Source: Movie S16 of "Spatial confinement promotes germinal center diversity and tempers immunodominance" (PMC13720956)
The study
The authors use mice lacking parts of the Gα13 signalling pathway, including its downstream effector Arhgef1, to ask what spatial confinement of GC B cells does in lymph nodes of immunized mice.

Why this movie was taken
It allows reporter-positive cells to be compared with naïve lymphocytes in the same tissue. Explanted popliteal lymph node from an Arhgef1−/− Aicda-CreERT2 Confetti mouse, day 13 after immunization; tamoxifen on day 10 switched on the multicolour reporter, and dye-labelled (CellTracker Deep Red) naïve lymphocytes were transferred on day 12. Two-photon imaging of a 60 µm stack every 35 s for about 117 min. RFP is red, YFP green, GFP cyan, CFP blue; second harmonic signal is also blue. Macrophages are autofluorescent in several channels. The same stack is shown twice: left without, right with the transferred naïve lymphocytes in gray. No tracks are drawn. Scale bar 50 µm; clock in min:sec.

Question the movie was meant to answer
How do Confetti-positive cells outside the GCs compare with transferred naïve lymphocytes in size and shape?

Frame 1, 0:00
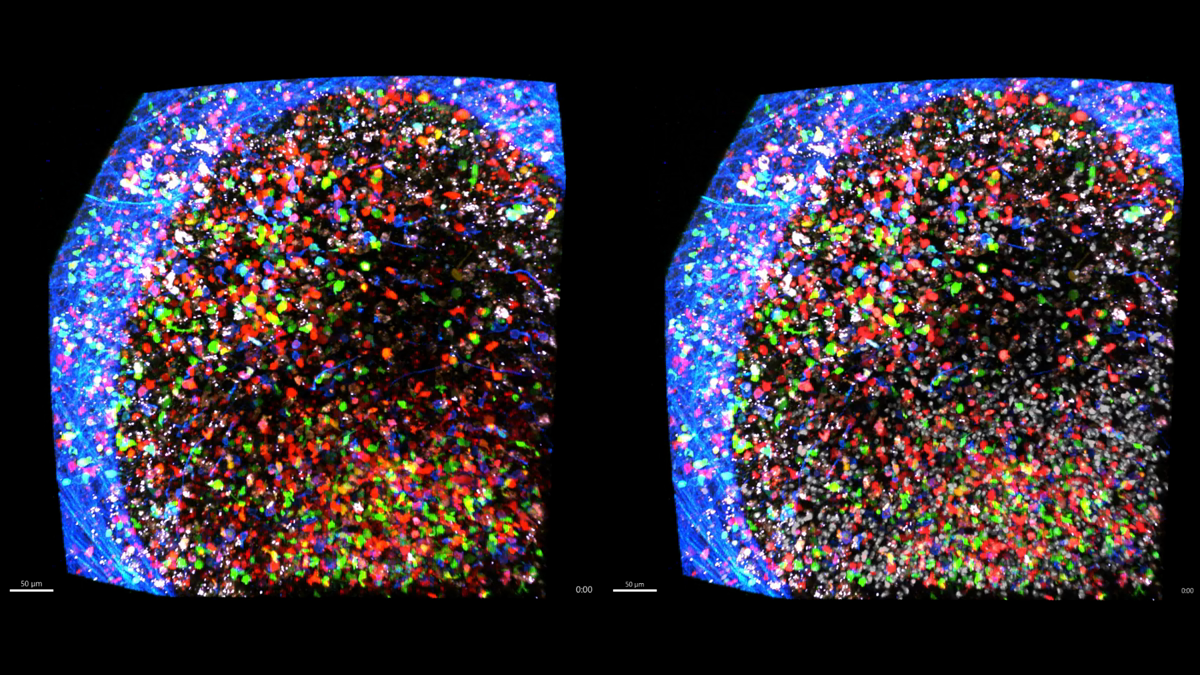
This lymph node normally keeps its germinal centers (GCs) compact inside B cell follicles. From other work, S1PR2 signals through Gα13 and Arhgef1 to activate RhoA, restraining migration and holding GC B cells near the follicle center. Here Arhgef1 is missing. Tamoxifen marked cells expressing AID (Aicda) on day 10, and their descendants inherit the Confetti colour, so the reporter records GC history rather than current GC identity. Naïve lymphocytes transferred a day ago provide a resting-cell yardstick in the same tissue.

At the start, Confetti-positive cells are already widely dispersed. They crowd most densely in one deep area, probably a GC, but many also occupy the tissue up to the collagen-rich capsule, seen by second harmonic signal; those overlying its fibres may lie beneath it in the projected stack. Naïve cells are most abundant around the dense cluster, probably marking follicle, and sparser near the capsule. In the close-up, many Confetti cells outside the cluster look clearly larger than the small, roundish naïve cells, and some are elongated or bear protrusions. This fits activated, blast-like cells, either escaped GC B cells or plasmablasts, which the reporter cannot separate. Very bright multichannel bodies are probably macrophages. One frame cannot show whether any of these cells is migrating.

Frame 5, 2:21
........
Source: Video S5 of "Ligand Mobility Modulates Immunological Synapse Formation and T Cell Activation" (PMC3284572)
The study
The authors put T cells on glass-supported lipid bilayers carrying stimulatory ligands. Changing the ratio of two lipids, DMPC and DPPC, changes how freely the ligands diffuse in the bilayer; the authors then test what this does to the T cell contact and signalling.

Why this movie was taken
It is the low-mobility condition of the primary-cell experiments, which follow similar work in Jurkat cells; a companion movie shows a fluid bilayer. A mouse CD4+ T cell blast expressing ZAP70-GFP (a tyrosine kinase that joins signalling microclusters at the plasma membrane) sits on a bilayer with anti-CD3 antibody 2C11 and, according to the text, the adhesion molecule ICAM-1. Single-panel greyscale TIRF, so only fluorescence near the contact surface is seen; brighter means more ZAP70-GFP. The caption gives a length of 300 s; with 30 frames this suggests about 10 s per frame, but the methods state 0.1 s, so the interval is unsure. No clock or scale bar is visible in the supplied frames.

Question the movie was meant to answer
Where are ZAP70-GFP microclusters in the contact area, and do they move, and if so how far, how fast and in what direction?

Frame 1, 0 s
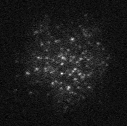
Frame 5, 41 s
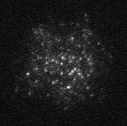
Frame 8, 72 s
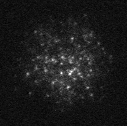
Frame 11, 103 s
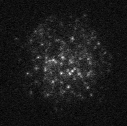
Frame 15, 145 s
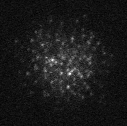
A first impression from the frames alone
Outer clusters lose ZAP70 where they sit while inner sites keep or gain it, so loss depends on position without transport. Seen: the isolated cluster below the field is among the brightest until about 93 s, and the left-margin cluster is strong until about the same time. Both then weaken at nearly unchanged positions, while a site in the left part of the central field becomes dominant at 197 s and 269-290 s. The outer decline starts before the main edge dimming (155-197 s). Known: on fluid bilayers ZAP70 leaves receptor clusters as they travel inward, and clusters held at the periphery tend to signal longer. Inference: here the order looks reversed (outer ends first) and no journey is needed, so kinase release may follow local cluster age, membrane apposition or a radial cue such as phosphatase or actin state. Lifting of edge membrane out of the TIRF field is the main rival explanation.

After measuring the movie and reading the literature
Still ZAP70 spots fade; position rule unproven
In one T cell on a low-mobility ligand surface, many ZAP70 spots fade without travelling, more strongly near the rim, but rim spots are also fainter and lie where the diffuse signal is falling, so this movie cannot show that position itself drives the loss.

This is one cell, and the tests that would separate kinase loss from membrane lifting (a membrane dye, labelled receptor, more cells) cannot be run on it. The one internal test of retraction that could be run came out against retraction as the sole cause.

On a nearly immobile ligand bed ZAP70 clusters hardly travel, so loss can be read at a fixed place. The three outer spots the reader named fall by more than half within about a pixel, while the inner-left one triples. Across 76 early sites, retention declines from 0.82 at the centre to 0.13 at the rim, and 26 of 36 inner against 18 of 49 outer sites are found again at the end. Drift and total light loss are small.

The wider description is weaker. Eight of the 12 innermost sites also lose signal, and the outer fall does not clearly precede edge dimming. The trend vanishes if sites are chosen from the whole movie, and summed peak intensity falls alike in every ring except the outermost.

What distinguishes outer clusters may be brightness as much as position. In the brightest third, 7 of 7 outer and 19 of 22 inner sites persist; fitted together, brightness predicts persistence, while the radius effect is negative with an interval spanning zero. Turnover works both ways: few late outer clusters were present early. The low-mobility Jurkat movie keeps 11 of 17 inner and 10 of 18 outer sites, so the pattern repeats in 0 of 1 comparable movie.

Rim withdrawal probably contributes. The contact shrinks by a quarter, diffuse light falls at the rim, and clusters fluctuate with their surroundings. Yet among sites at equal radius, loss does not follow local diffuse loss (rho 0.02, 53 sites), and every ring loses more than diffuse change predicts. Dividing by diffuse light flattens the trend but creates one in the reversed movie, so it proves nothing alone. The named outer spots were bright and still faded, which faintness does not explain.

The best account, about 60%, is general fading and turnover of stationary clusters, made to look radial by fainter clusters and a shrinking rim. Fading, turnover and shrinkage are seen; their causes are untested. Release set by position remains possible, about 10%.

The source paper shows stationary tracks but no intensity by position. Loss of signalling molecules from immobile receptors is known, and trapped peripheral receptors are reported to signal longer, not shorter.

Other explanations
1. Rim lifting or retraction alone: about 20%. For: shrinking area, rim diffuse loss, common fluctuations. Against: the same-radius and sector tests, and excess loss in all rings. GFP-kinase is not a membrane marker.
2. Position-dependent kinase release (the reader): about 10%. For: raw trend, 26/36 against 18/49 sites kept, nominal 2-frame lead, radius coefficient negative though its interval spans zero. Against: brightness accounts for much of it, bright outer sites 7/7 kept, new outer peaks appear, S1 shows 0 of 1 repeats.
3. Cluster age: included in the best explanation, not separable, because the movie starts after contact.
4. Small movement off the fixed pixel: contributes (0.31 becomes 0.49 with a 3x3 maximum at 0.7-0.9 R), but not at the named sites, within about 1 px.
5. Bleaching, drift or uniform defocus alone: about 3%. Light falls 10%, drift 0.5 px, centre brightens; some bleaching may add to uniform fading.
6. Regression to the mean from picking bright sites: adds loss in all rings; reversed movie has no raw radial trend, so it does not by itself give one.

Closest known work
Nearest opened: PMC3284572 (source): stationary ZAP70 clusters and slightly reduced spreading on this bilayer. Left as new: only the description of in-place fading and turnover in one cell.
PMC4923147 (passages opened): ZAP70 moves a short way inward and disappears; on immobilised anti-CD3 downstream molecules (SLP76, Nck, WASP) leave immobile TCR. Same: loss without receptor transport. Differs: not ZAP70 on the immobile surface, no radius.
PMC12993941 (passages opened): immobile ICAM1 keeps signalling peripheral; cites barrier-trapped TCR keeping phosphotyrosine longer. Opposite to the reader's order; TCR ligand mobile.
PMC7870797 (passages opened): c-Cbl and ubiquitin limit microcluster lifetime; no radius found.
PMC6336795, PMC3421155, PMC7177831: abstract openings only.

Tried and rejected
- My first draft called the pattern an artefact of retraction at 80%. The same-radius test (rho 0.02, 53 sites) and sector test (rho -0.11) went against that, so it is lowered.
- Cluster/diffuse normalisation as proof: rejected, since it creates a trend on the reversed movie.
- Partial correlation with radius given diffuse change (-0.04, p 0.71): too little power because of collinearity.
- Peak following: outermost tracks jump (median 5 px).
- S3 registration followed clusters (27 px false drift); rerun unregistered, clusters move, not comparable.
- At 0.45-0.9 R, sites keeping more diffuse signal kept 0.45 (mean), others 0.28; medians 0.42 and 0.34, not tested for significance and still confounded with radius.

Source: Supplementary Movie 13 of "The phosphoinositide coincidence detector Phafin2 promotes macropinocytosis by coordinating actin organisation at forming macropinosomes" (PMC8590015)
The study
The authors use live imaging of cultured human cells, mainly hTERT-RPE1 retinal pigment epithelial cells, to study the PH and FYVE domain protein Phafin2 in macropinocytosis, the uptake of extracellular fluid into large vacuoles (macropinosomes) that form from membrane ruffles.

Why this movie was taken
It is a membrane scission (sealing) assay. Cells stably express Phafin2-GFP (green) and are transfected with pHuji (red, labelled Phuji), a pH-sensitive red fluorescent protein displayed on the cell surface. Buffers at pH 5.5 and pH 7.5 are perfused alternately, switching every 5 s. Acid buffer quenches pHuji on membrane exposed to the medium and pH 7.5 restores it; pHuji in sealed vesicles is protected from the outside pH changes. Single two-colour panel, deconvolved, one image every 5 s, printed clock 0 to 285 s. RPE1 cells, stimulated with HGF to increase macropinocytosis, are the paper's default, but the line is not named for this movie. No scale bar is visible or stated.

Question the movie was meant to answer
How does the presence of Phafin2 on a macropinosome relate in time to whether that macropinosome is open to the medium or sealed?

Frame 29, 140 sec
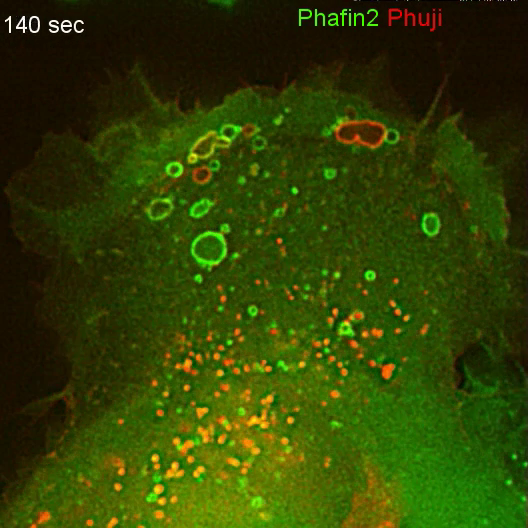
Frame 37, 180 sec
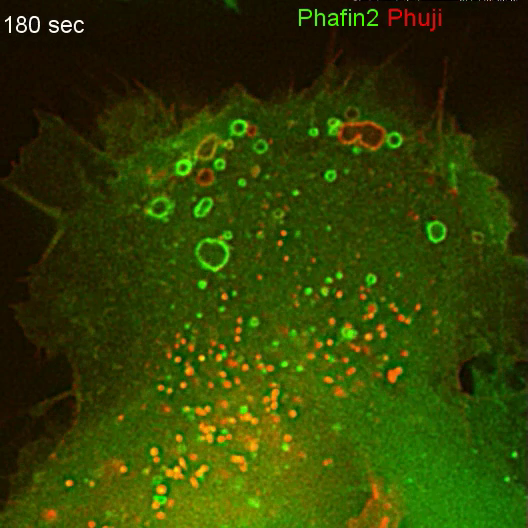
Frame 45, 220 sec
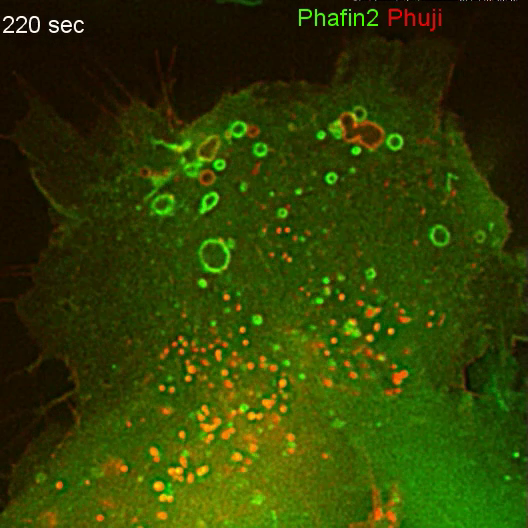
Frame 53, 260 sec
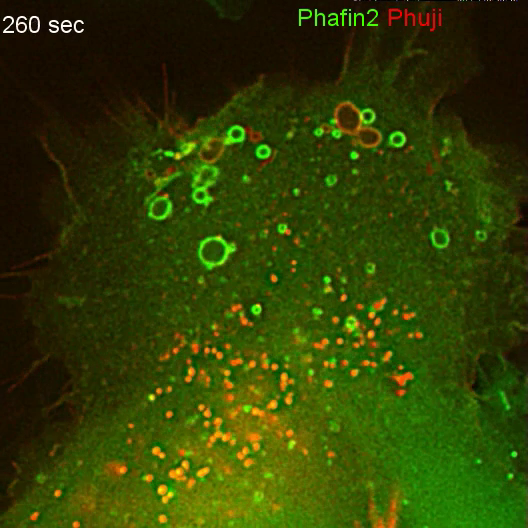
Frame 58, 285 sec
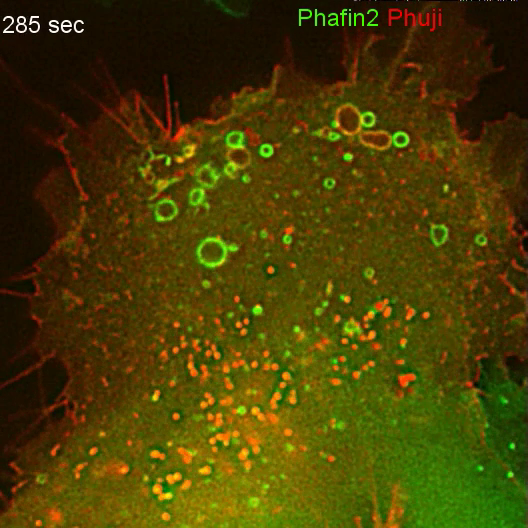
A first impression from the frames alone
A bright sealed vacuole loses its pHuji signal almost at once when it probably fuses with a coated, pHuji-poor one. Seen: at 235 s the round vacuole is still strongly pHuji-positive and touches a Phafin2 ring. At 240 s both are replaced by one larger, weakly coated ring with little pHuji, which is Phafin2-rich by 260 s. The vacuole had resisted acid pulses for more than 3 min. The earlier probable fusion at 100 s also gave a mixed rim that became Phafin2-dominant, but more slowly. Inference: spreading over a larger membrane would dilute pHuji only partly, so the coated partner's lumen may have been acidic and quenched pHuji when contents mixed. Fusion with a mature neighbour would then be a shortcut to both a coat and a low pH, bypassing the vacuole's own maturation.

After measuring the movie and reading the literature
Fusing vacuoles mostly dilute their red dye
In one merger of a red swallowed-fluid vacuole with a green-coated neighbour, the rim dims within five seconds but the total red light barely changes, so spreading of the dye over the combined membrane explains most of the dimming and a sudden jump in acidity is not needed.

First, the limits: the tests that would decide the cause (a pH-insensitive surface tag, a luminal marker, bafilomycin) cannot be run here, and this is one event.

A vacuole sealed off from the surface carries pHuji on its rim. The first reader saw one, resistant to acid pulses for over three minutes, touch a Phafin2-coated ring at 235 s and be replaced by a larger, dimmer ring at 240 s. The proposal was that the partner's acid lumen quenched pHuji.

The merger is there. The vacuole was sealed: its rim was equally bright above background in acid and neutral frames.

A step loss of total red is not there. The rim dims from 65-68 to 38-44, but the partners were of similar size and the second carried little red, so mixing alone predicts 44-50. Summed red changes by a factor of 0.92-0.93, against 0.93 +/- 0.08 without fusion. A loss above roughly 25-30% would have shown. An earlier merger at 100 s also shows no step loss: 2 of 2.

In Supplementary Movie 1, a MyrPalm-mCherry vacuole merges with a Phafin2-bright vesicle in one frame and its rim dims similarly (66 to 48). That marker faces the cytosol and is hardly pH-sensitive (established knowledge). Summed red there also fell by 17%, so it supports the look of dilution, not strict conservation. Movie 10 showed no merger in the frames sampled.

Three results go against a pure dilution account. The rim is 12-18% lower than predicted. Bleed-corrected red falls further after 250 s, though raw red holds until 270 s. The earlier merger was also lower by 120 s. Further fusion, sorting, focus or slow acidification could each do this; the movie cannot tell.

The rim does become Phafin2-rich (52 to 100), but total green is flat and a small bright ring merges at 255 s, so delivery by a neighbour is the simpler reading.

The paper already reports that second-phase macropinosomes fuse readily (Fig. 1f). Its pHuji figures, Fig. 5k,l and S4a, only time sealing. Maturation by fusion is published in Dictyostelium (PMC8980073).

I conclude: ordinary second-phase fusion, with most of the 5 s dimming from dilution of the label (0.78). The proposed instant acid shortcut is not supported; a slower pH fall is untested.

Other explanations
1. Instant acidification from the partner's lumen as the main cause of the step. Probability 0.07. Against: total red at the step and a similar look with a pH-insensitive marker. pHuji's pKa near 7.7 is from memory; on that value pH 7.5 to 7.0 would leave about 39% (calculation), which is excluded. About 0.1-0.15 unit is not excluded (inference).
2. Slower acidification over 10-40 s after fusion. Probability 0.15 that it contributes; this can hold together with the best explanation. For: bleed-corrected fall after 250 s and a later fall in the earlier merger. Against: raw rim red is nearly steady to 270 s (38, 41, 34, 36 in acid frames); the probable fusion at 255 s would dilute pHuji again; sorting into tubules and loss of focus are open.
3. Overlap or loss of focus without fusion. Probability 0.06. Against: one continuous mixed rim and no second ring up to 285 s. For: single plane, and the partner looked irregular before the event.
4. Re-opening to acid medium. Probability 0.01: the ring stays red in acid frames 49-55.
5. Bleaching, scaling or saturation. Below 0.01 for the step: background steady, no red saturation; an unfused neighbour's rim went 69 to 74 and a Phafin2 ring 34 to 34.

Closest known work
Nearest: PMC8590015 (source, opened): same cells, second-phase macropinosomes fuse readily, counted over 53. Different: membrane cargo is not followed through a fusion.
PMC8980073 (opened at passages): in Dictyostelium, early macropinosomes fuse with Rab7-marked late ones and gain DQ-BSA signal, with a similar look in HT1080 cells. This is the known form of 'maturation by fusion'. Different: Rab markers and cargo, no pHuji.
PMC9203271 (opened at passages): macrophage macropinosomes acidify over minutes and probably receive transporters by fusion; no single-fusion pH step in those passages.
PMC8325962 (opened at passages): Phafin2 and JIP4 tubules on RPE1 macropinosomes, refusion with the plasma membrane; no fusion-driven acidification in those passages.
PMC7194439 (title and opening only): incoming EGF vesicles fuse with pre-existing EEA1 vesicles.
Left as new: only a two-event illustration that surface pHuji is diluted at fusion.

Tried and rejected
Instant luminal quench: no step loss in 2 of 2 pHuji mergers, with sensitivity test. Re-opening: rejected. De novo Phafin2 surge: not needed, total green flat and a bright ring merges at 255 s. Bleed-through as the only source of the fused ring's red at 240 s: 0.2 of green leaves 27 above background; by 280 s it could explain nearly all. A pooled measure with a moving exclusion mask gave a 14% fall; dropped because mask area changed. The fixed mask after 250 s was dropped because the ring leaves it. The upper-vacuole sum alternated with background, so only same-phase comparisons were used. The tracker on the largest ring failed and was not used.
........
◆ How to complete this task
The word "promotes" appears in some lines of the data. Copy every one of those lines.

◆ Reply
Source: Movie S16 of "Spatial confinement promotes germinal center diversity and tempers immunodominance" (PMC13720956)
Source: Supplementary Movie 13 of "The phosphoinositide coincidence detector Phafin2 promotes macropinocytosis by coordinating actin organisation at forming macropinosomes" (PMC8590015)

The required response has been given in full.